» **WHAT NEEDS TO BE DONE**
Only one span of the listing below is wanted: the lines from the one with "ensemble co-reactivation links" through the one with "Frame 63, 20.8 s", reproduced exactly, both ends kept.

*** DATA ***

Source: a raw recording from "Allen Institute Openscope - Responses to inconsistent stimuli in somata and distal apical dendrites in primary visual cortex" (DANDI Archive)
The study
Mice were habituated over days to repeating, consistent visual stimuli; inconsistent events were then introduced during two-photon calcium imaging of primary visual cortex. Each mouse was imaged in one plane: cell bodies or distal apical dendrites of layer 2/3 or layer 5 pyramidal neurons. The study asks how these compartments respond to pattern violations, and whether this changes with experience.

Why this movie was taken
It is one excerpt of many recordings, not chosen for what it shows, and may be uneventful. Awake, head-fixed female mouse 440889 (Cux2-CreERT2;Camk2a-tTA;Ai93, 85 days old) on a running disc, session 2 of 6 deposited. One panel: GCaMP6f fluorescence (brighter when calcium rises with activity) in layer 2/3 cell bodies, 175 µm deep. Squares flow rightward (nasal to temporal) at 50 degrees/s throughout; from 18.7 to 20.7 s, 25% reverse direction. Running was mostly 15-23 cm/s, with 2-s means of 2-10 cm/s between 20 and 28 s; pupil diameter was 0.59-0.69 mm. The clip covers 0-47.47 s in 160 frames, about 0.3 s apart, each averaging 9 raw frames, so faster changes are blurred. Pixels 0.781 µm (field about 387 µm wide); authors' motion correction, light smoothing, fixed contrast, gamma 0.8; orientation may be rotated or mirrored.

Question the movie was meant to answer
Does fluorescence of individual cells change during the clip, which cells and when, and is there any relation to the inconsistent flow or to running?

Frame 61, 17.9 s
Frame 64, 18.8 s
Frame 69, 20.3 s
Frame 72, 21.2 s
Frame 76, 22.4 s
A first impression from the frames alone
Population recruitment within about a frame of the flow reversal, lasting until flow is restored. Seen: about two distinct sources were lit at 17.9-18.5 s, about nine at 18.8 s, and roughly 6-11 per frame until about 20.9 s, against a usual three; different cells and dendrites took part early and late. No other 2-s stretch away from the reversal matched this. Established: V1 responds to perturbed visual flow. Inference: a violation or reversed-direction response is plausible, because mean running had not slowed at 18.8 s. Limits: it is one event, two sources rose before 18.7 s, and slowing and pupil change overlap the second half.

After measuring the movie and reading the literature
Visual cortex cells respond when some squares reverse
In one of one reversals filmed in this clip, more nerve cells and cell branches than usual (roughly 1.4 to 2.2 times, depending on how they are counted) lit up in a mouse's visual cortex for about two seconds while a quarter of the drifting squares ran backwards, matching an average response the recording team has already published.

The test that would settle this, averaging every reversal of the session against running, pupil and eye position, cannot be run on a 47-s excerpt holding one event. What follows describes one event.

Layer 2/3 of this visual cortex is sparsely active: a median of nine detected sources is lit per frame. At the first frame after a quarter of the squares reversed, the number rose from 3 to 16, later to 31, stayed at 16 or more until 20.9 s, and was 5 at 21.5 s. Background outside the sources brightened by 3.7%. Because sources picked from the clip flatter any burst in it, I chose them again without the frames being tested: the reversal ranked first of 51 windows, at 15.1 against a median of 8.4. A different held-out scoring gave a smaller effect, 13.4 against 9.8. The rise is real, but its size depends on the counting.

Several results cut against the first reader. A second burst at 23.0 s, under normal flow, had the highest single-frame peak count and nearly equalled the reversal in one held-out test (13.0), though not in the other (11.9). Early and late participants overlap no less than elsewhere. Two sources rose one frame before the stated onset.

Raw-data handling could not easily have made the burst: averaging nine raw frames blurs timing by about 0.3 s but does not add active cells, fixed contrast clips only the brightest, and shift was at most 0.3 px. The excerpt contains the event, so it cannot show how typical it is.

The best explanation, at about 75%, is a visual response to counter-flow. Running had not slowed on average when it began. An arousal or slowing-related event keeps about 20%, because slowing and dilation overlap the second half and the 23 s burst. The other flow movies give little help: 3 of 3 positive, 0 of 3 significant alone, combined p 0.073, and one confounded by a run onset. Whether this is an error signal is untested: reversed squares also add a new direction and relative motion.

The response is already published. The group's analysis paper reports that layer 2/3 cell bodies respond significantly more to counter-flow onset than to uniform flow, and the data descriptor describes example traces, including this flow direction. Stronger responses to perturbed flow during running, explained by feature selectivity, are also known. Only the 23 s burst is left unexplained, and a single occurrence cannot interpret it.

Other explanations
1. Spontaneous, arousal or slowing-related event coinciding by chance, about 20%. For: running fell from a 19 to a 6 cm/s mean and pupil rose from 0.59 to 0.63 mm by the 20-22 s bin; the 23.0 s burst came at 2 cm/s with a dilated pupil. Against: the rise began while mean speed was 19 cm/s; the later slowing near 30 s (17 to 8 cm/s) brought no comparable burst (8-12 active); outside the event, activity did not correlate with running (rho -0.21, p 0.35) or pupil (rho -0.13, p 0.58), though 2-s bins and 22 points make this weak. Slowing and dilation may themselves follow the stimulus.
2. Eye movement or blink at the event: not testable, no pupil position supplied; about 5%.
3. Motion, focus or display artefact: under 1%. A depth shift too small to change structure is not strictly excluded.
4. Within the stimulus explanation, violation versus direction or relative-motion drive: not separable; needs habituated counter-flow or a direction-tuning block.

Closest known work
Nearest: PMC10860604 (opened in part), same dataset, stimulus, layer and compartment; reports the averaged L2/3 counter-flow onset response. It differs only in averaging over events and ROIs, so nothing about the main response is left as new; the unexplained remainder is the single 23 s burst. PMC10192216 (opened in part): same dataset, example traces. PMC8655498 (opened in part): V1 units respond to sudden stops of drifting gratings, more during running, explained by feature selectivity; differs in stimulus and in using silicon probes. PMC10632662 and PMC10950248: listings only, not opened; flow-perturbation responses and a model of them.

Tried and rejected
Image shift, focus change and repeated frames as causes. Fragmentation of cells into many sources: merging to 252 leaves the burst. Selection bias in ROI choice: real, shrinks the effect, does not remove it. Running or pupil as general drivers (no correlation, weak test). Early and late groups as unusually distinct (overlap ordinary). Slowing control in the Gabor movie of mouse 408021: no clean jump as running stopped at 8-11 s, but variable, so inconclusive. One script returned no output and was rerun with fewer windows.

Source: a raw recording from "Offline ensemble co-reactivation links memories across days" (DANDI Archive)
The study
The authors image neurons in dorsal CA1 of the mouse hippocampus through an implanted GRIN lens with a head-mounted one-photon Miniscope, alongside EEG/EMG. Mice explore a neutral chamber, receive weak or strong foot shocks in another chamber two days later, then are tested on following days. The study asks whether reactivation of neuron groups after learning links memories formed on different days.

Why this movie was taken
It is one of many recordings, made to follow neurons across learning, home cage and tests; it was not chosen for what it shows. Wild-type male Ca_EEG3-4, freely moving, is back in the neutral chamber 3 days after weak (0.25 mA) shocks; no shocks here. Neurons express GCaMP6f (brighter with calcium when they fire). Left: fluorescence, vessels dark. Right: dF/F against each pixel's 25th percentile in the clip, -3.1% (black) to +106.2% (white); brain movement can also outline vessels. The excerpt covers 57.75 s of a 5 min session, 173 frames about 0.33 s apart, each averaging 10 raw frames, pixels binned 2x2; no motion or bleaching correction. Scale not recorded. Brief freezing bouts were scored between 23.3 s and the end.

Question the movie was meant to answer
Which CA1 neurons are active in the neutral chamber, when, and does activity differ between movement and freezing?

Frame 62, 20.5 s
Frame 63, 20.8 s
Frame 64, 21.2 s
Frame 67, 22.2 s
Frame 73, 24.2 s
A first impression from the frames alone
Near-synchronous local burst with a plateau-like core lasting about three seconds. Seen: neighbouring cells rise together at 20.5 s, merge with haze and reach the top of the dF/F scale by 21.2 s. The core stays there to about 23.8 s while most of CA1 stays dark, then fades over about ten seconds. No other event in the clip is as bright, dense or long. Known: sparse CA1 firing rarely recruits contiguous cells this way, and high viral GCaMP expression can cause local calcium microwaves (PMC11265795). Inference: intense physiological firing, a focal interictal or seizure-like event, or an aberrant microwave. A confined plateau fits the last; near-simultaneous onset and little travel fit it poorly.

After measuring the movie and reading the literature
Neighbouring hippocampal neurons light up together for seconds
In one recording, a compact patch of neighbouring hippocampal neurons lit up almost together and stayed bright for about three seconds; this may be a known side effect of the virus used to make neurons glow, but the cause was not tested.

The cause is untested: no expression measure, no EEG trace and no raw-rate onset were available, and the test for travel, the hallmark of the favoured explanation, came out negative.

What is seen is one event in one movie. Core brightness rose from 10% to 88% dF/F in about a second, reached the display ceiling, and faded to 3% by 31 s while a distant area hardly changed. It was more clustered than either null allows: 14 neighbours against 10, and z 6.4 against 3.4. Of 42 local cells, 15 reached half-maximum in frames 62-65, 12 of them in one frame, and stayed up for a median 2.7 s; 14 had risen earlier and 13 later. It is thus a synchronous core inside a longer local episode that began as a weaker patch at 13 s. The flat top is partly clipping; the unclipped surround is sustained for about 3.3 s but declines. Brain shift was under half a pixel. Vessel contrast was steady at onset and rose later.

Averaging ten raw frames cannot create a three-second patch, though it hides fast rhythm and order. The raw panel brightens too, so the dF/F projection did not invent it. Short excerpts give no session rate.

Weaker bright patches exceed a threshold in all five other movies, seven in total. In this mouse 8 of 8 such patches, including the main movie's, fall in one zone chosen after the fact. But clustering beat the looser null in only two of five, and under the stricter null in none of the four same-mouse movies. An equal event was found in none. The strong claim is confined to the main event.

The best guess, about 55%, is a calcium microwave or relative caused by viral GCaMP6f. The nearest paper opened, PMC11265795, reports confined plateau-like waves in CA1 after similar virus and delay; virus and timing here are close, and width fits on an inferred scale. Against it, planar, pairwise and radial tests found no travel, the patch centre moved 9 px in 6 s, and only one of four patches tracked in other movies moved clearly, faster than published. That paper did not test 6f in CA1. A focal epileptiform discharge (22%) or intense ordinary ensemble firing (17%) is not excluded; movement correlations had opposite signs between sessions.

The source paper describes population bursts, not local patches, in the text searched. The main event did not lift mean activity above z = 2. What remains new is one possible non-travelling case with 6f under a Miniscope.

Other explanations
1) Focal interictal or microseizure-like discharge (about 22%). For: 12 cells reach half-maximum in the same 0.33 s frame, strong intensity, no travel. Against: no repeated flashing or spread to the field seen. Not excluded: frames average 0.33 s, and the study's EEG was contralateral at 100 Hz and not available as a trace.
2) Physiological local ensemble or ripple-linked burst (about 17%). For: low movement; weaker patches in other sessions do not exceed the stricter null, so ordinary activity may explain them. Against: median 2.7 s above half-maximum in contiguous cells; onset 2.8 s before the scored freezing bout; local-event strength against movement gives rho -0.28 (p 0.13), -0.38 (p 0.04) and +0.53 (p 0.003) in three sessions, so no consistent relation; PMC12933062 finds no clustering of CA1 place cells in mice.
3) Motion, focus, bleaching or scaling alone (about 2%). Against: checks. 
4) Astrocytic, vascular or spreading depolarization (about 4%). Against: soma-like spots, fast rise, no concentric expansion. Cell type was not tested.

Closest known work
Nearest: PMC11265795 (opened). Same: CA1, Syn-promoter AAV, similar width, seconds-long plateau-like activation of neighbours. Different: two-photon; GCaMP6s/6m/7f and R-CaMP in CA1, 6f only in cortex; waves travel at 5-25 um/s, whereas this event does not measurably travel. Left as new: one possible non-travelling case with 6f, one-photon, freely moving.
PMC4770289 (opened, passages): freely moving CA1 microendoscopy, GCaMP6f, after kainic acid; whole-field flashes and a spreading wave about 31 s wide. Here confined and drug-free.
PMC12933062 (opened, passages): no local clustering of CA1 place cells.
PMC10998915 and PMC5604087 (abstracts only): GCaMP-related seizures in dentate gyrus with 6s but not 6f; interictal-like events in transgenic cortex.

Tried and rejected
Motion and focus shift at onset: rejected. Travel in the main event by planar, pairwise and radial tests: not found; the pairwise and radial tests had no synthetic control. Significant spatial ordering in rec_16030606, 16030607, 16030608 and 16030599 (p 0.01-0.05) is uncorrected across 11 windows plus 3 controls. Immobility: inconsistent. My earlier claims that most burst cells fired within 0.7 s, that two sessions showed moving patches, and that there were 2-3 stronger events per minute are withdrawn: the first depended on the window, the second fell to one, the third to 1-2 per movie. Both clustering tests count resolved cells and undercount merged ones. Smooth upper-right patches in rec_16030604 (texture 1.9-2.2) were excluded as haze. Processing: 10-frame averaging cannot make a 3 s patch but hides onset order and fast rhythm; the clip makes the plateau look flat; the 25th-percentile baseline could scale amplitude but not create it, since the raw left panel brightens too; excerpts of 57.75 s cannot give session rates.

***

» **SOLUTION BELOW**
Source: a raw recording from "Offline ensemble co-reactivation links memories across days" (DANDI Archive)
The study
The authors image neurons in dorsal CA1 of the mouse hippocampus through an implanted GRIN lens with a head-mounted one-photon Miniscope, alongside EEG/EMG. Mice explore a neutral chamber, receive weak or strong foot shocks in another chamber two days later, then are tested on following days. The study asks whether reactivation of neuron groups after learning links memories formed on different days.

Why this movie was taken
It is one of many recordings, made to follow neurons across learning, home cage and tests; it was not chosen for what it shows. Wild-type male Ca_EEG3-4, freely moving, is back in the neutral chamber 3 days after weak (0.25 mA) shocks; no shocks here. Neurons express GCaMP6f (brighter with calcium when they fire). Left: fluorescence, vessels dark. Right: dF/F against each pixel's 25th percentile in the clip, -3.1% (black) to +106.2% (white); brain movement can also outline vessels. The excerpt covers 57.75 s of a 5 min session, 173 frames about 0.33 s apart, each averaging 10 raw frames, pixels binned 2x2; no motion or bleaching correction. Scale not recorded. Brief freezing bouts were scored between 23.3 s and the end.

Question the movie was meant to answer
Which CA1 neurons are active in the neutral chamber, when, and does activity differ between movement and freezing?

Frame 62, 20.5 s
Frame 63, 20.8 s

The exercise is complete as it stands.